| Action item |
In the entries that follow, find the word "somatic" and report each line it is on.

[Entries taken from a collection]
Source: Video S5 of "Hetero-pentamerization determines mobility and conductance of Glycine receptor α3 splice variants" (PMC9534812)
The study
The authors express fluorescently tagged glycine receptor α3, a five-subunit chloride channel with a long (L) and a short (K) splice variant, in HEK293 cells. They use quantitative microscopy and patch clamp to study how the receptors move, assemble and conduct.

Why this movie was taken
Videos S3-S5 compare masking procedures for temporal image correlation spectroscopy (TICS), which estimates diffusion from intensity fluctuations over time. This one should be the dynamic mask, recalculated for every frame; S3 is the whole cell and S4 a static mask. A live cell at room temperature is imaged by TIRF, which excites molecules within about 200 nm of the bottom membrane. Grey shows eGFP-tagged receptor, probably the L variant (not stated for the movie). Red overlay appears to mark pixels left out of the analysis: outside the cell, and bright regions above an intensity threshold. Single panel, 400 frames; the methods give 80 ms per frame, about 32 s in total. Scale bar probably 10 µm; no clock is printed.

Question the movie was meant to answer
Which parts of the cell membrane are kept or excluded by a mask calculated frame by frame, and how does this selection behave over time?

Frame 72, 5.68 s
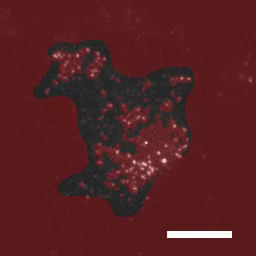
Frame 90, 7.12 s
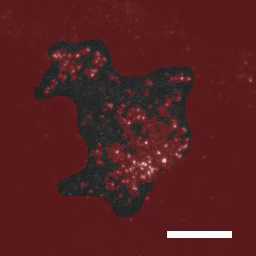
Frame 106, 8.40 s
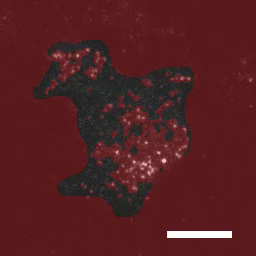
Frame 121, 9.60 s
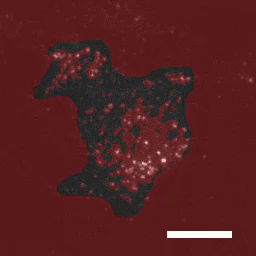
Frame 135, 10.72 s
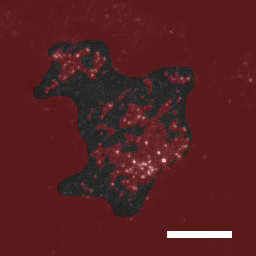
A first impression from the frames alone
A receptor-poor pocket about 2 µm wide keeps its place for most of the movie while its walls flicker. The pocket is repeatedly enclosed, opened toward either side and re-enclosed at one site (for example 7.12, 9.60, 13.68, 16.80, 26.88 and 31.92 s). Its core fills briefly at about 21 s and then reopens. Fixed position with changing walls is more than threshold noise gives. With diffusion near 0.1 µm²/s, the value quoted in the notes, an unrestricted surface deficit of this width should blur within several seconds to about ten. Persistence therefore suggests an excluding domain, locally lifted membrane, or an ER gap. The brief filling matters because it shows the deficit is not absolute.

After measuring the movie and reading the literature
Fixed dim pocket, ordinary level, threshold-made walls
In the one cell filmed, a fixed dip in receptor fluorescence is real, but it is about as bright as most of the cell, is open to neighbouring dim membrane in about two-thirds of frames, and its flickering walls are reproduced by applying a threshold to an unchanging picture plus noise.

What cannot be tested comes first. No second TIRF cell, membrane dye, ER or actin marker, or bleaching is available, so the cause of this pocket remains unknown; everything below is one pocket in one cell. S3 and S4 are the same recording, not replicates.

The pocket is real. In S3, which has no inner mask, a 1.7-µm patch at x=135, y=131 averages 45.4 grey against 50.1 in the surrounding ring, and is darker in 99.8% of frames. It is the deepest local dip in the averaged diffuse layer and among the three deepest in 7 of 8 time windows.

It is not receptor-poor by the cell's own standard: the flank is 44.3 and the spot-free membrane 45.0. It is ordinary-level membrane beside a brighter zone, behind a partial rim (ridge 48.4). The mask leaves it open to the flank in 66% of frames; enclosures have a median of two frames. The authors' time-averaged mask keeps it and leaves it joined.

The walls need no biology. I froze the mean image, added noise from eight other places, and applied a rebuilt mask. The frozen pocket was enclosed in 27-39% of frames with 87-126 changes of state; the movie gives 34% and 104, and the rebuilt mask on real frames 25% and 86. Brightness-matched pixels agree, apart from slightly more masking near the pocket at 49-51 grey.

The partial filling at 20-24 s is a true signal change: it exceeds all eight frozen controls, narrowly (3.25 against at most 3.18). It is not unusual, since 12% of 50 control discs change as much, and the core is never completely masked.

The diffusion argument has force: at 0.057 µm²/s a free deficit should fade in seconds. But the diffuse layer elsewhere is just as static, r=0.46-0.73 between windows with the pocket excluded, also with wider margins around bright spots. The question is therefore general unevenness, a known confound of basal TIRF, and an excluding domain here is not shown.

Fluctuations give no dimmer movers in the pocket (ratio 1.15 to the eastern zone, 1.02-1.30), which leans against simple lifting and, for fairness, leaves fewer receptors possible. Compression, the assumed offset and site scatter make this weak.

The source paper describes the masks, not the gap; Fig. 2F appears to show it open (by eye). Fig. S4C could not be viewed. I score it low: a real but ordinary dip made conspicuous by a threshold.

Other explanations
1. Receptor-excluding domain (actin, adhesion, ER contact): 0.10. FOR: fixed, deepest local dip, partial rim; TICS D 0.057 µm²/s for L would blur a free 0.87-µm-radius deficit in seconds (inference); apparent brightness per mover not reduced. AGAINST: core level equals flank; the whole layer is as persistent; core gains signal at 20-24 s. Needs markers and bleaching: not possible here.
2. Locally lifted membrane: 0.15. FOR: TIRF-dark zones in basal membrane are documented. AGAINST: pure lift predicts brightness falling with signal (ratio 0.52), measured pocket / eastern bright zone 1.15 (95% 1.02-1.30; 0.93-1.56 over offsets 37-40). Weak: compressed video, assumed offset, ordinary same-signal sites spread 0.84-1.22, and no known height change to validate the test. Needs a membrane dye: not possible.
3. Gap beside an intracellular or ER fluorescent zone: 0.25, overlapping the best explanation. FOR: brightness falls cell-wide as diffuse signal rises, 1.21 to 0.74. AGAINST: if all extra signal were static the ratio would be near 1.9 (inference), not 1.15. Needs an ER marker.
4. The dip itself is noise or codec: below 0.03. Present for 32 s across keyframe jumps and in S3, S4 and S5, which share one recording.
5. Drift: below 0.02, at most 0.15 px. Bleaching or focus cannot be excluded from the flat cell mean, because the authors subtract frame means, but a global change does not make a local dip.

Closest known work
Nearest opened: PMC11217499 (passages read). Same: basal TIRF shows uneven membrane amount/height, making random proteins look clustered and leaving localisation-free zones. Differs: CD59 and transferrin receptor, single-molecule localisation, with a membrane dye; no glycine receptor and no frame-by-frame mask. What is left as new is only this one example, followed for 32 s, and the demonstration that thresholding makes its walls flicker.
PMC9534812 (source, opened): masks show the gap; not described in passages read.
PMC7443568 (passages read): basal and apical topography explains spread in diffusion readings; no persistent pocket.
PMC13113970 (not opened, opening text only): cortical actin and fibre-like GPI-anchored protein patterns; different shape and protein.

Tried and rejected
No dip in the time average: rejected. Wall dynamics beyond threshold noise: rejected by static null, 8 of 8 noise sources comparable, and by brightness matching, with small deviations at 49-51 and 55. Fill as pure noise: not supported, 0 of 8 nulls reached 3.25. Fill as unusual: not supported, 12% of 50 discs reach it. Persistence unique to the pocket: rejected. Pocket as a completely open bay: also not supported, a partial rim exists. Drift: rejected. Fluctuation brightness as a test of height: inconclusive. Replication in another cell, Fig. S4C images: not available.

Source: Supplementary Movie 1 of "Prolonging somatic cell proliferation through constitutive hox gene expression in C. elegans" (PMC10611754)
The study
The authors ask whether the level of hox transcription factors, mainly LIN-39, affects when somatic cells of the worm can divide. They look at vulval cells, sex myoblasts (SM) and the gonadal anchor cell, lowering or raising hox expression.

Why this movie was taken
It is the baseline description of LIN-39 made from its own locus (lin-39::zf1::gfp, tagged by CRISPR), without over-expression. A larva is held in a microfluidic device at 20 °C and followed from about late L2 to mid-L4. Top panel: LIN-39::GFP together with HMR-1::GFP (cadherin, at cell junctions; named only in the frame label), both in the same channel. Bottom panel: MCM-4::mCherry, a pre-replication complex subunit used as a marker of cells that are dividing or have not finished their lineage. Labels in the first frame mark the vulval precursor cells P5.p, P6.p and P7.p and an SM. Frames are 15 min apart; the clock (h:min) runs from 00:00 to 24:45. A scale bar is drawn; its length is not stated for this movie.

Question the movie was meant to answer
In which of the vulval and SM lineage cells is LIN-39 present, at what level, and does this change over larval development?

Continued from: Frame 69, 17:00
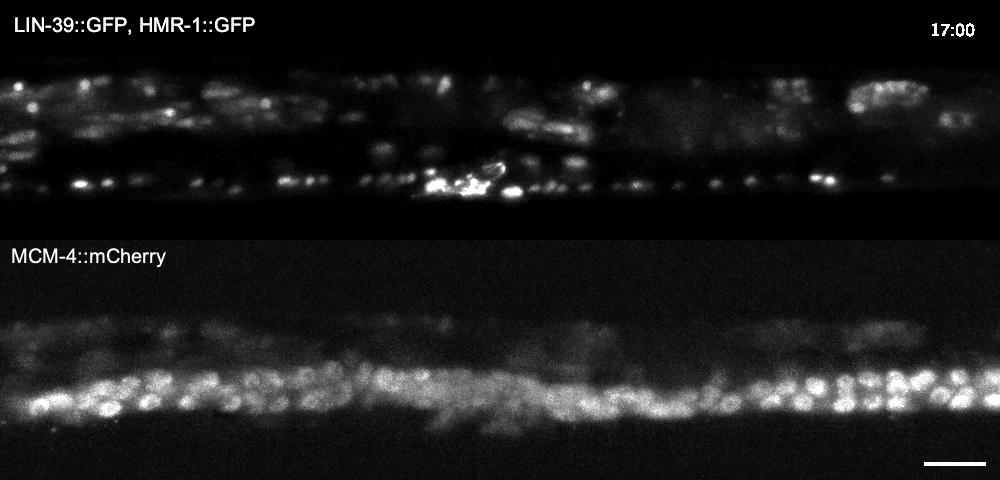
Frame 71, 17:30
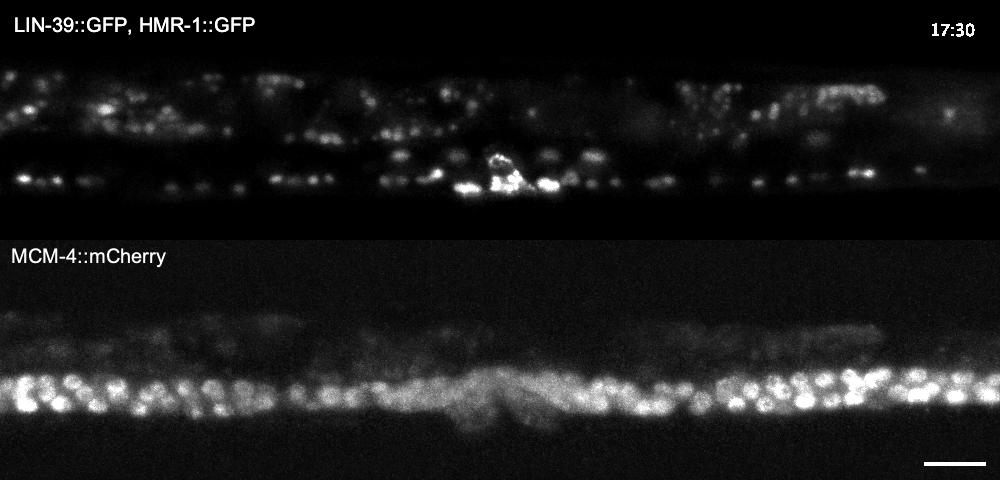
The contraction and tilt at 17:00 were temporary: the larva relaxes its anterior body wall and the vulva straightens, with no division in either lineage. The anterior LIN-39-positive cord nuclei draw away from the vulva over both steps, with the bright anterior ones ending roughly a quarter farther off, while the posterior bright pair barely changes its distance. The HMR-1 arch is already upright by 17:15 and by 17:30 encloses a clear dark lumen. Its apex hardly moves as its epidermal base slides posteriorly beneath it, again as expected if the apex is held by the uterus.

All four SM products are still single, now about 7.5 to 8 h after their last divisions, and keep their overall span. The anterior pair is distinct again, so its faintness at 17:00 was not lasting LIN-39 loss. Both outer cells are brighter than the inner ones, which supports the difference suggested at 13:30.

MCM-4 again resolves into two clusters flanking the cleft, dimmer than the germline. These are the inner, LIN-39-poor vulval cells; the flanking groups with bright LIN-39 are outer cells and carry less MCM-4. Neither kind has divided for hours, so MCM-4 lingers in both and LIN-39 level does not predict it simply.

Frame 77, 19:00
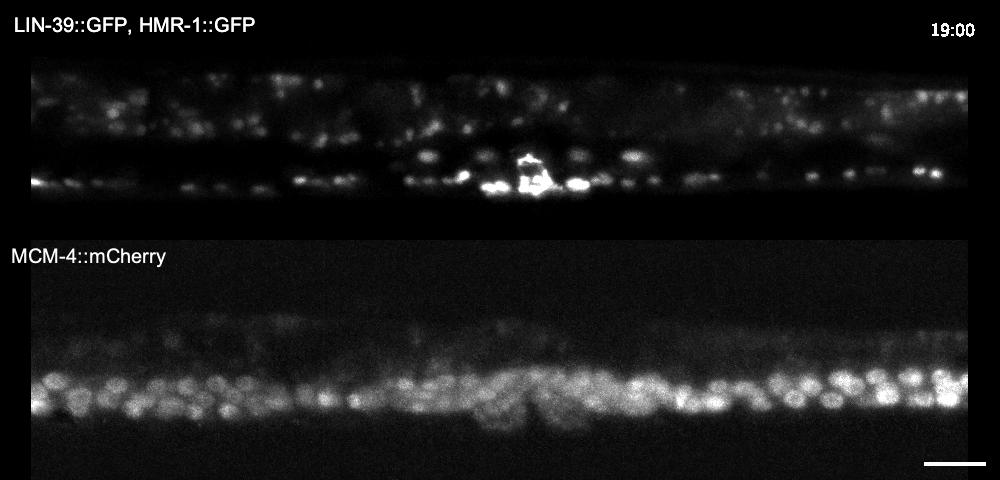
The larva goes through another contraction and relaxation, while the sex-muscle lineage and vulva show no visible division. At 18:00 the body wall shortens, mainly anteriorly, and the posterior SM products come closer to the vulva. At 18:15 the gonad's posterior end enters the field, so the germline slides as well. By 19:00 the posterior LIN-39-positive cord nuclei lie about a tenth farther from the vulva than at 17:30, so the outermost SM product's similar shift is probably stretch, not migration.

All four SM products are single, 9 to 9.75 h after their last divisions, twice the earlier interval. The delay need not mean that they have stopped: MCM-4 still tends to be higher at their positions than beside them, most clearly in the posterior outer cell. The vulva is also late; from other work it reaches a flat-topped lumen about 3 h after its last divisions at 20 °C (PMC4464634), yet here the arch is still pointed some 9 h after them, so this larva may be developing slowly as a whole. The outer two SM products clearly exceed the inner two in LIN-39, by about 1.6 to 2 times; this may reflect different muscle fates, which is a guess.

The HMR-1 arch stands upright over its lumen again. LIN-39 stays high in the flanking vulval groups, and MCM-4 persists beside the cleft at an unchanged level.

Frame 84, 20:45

| Problem solution |
Source: Supplementary Movie 1 of "Prolonging somatic cell proliferation through constitutive hox gene expression in C. elegans" (PMC10611754)
The authors ask whether the level of hox transcription factors, mainly LIN-39, affects when somatic cells of the worm can divide. They look at vulval cells, sex myoblasts (SM) and the gonadal anchor cell, lowering or raising hox expression.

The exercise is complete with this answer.